NEON's 2016 remote sensing flight schedule now available
February 19, 2016
The 2016 flight campaign for the Airborne Observation Platform (AOP) will run from April to October this year and cover nine of 20 NEON domains. Survey flights are scheduled for 25 terrestrial field sites and 17 aquatic field sites. Read on to learn more about what instruments will be used, how to plan your research activities in correlation with NEON’s flight schedule and how to access AOP data.
Find a detailed flight schedule at the bottom of this article.
How NEON conducts airborne surveys
A minimum of 100 km2 will be surveyed at all terrestrial sites, optimized to capture the spatial heterogeneity of ecological features in the landscape. Where possible, AOP flights also cover the watershed of each terrestrial and aquatic site.
At terrestrial sites, the surveyed area includes the NEON tower airshed and distributed long-term sampling plots. These sites are scheduled to be flown during peak greenness, defined as the range of dates where MODIS NDVI is within 90% of the site maximum. Surveys conducted during peak greenness will minimize signal uncertainty caused by seasonal variations in plant phenology and ensure spatial and temporal consistency in data products across multiple years. To minimize atmospheric and solar effects, data acquisition will be attempted at less than 10% cloud cover and within solar elevation angles of 40° above the horizon.
What instruments are used for NEON’s AOP?
Each AOP payload consists of an imaging spectrometer, a waveform light detection and ranging (LIDAR) instrument and a high-resolution digital camera. These instruments are mounted in a DeHavilland DHC-6 Twin Otter aircraft that flies at a nominal altitude of 1000 m above ground level (AGL) at a speed of 100 knots. The flight parameters enable meter-scale spectroscopy, decimeter-scale photography, and ~4 points-per-meter discreet and waveform lidar measurements at a sufficient signal-to-noise ratio to retrieve vegetation vertical structure and biogeochemical properties from measured reflectance spectra.
Data collected by the AOP
Data production from the AOP 2016 survey flights is estimated to be 26 Tb of raw L0 data which will yield approximately 100 Tb in L1-L3 data products.

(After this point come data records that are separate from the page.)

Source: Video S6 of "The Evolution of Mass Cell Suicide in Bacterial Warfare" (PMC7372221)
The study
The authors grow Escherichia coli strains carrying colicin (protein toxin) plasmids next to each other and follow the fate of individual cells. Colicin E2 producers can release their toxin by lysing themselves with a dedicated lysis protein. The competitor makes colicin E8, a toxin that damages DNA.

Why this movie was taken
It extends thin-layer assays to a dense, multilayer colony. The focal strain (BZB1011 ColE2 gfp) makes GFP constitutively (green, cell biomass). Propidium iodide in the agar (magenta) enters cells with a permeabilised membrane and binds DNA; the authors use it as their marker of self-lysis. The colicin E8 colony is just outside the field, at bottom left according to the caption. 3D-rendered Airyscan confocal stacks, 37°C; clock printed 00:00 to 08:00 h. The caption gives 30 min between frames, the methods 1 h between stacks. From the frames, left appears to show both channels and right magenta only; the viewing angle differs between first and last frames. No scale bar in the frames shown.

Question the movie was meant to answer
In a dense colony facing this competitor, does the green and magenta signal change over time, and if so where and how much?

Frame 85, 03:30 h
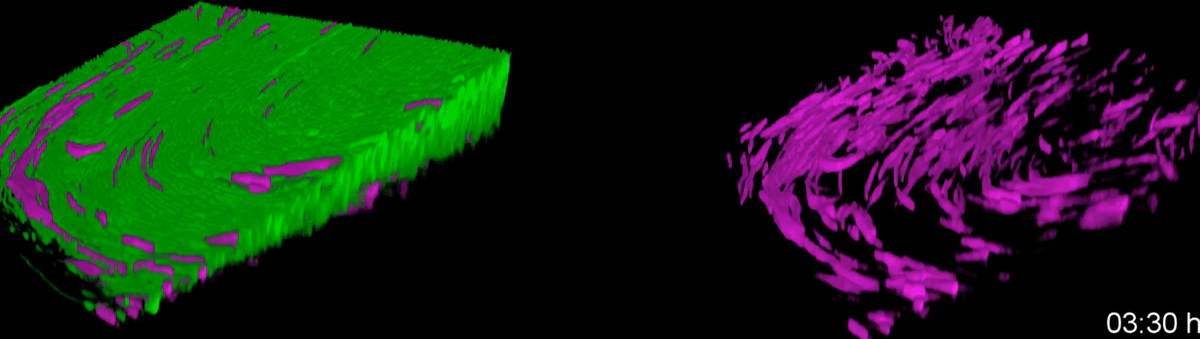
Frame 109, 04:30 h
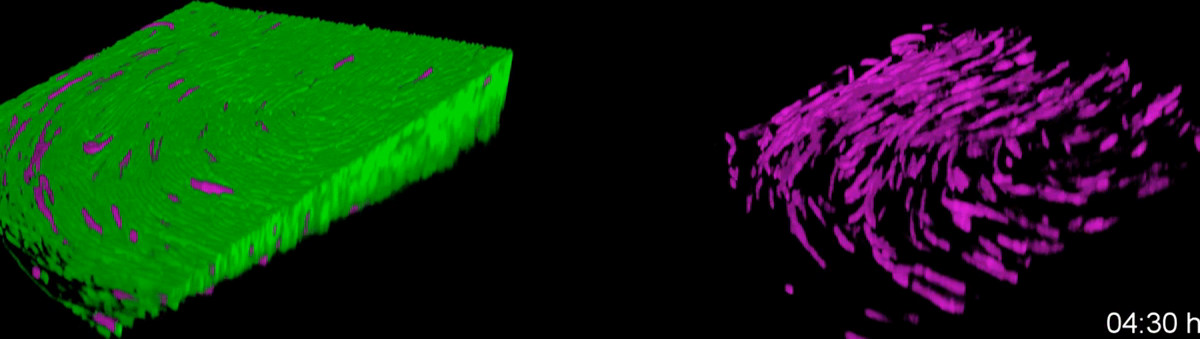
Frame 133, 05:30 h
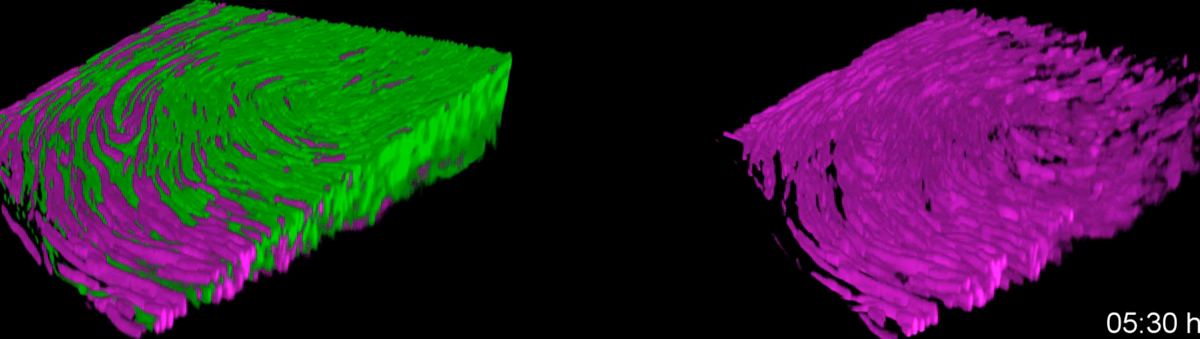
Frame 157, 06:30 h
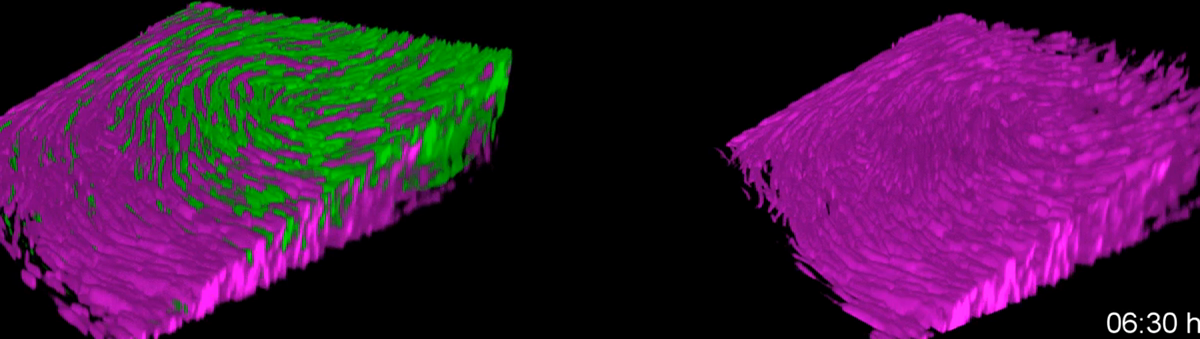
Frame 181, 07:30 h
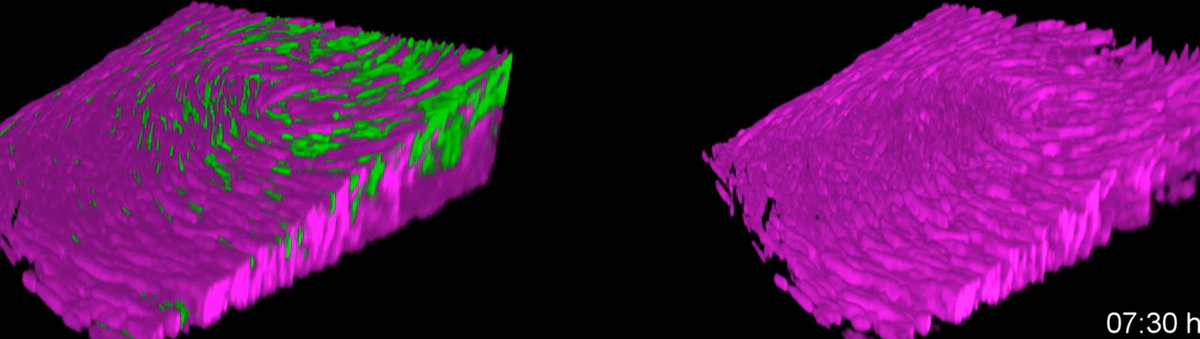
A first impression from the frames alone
In the second wave, buried staining appears almost across the field while surface staining travels slowly. Seen: between 04:30 and 05:30 the propidium-only view goes from separate rods to a nearly confluent mass over most of the block. The flat GFP surface is replaced mainly near the margin by 05:30 and is still being lost at the far corner at 08:00. The two layers therefore seem to have different kinetics: near-synchronous at depth, travelling at the surface. Inference: deep cells may share a trigger such as toxin build-up, or oxygen or nutrient limitation, while surface cells follow a lateral front. Projection of several layers can make moderate deep staining look confluent.

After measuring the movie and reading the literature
Lysis spreads faster at the block's base
In one movie of a dense bacterial colony under toxin attack, staining that marks self-lysis crosses the lowest layers roughly 1.5 to 2 times faster than the flat upper face and usually gets there first, but it still travels rather than appearing everywhere at once, and imaging blur could explain some or all of its lead.

What could not be tested comes first: there is one 3D movie, one colony and one vertical cut face, no raw optical sections and no blur correction, so neither replication nor cause can be settled.

A colony of colicin E2 producers faces a colicin E8 colony; self-lysed cells take up propidium iodide. The first reader saw the stain-only view fill in between 04:30 and 05:30 while the flat green face turned magenta slowly, and proposed near-synchronous lysis at depth against a travelling front at the surface.

The contrast is there: at 05:30, in three of four bins beside the cut face, surface staining is 0.00-0.19 and stain-only coverage 0.87-1.00. Projection contributes, because stain-only coverage rises from 0.19 to 0.86 along the back edge as sight lines lengthen.

The block's front-right side gives depth against distance without projection. Half-staining at the surface comes at 5.01, 6.65, 6.83, 6.52 and 7.23 h from the nearest to the farthest of five bins. In a basal band fixed by the green floor before the wave it comes at 5.18, 5.90, 6.28, 6.06 and 6.68 h; just above the floor of each time point, at 5.27, 5.45, 5.70, 5.84 and 6.34 h. The base therefore leads in 4 of 5 bins, by about 0.5-1.2 h, and crosses the field in 1.1-1.5 h against 2.2 h. It is not synchronous: at 06:00 basal staining still falls from 1.00 to 0.15 across the bins.

Evidence against a tilted front: no lead in the nearest bin, overlapping intervals in the second under the stricter definition, little difference from the surface in shallow fixed-depth bands, and leads about the size of one or two clock steps. Evidence against a merely tilted front, towards synchrony: short-sight-line coverage near the floor of 0.83-1.00 in four bins at 05:30, although sensitive to registration, and one interior position with more stain than the cut face predicts.

The cause is open. Toxin might arrive through agar below, but the face touching agar is not stated. Optics may serve as well: the stain deepens the rendered floor, and the lead shrinks when that extension is excluded. Starvation alone is unlikely, as colonies lacking the plasmid show no PI rise (Fig. S2).

The paper plots total lysed biomass at 0 and 8 h against distance (Fig. 3D) and nothing by depth. The nearest opened work besides it describes depth-dependent starvation death after 1-2 days (PMC12106844).

Verdict: different kinetics by depth are supported in this one section; near-synchrony and a shared trigger are not.

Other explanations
1. Toxin reaches basal cells first through the agar. For: the competitor was spotted about 1 mm away on the same agar; base leads in 4 of 5 bins. Against: untested; which rendered face touches agar is not stated, and Fig. 3C does not settle it. About 30%.
2. Optical lead: strong PI blurs along the optical axis and may reach deeper than GFP. For: the any-colour floor sinks from 46-68 px at 04:30 to 70-92 px at 06:00 in 4 bins, and near the margin magenta lies below the green floor; the lead shrinks when the pre-wave floor is used. Against: it does not vanish then. Growth could also lower the floor. About 45%.
3. Shared deep trigger (toxin build-up, oxygen or nutrient limitation). For: fast basal spread, interior excess. Against: basal gradient; the WT colony without the colicin plasmid shows no PI rise at 8 h (Fig. S2), which speaks against starvation death alone but not against an effect on colicin-driven lysis. About 15%.
4. Projection only. For: back-edge test. Against: the unprojected cut face shows the basal lead. About 10%.
5. Threshold or saturation. Against: surface and fixed-depth times unchanged at thresholds 30, 40, 70 (not repeated for basal bands); saturated PI pixels at most 2.3%. Under 5%.

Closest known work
PMC7372221 (opened; source): same colony and the lateral dependence of self-lysis. New here: timing by depth.
PMC12106844 (opened, passages): E. coli colonies develop vertical nutrient and oxygen gradients and an interior death zone in 1-2 days. Same: death differs with depth. Different: no colicin, starvation-driven, much later, and the zone lies between agar and top surface.
PMC7055308 (opened, passages): lysis timing of colicin E2 producers shifts with carbon source. Same: toxin system and lysis timing, which could vary with local nutrients. Different: no depth axis in the passages read.
PMC4353708, PMC5157957, PMC6411370: search abstracts only.
What is left as new: a self-lysis front tilted in depth, in one field; not found in these searches.

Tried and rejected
My first draft called the finding mainly a projection artefact. It leaned on fixed-depth bands that miss the base, because the floor deepens away from the margin; floor-referenced bands overturned that. A fixed panel offset was replaced by per-time registration. Effective layer numbers from surface and PI-only fractions (10-39 at some positions) were too unstable to use. Thirds of local thickness were capped at 89 px and are superseded by a check. Thin-layer movie mmc6: half-maximal PI moves from about 103 to about 127 min between nearest and farthest bins, a lateral lag without depth information. Not run: raw optical sections, a second 3D colony, and a point-spread correction; none is available here.

Level 0 data are defined as the raw data records collected directly by the AOP instruments. L0 data are then processed into physical units and placed into a coordinate reference system to produce Level 1 data products. Examples of L1 data include orthorectified directional surface reflectance spectrometer data or LiDAR LAS 1.3 point clouds, both delivered by flight line. Level 2 data are derived data products, such as vegetation indices derived from surface reflectance, and are also distributed by flight line. Level 3 data are mosaicked and separated into 1 km by 1 km tiles and may contain data such as directional reflectance or derived data products such as vegetation indices, high resolution camera mosaics, terrain slope and terrain aspect, and others.
As 2016 airborne data become available, you may request these data online. We also have data from previous survey flights already available.
Planning your research in coordination with AOP flights
If you would like to plan research activities on the ground to coincide with AOP surveys of certain areas, please email us to join our mailing list. The NEON AOP flight operations team will email daily reports on the status of flights over each site which will be more accurate than the schedule posted in this article. Although the NEON AOP flight operations team will attempt adherence to the the published schedule, weather and logistical constraints may result in modifications to this plan.
At this time we are unable to accommodate requests for flights over additional areas due to the constraints in our flight campaign schedule. We do anticipate outfitting a payload in 2018 that that will be dedicated to Principal Investigator (PI)-led science flights under a separate process led by NSF.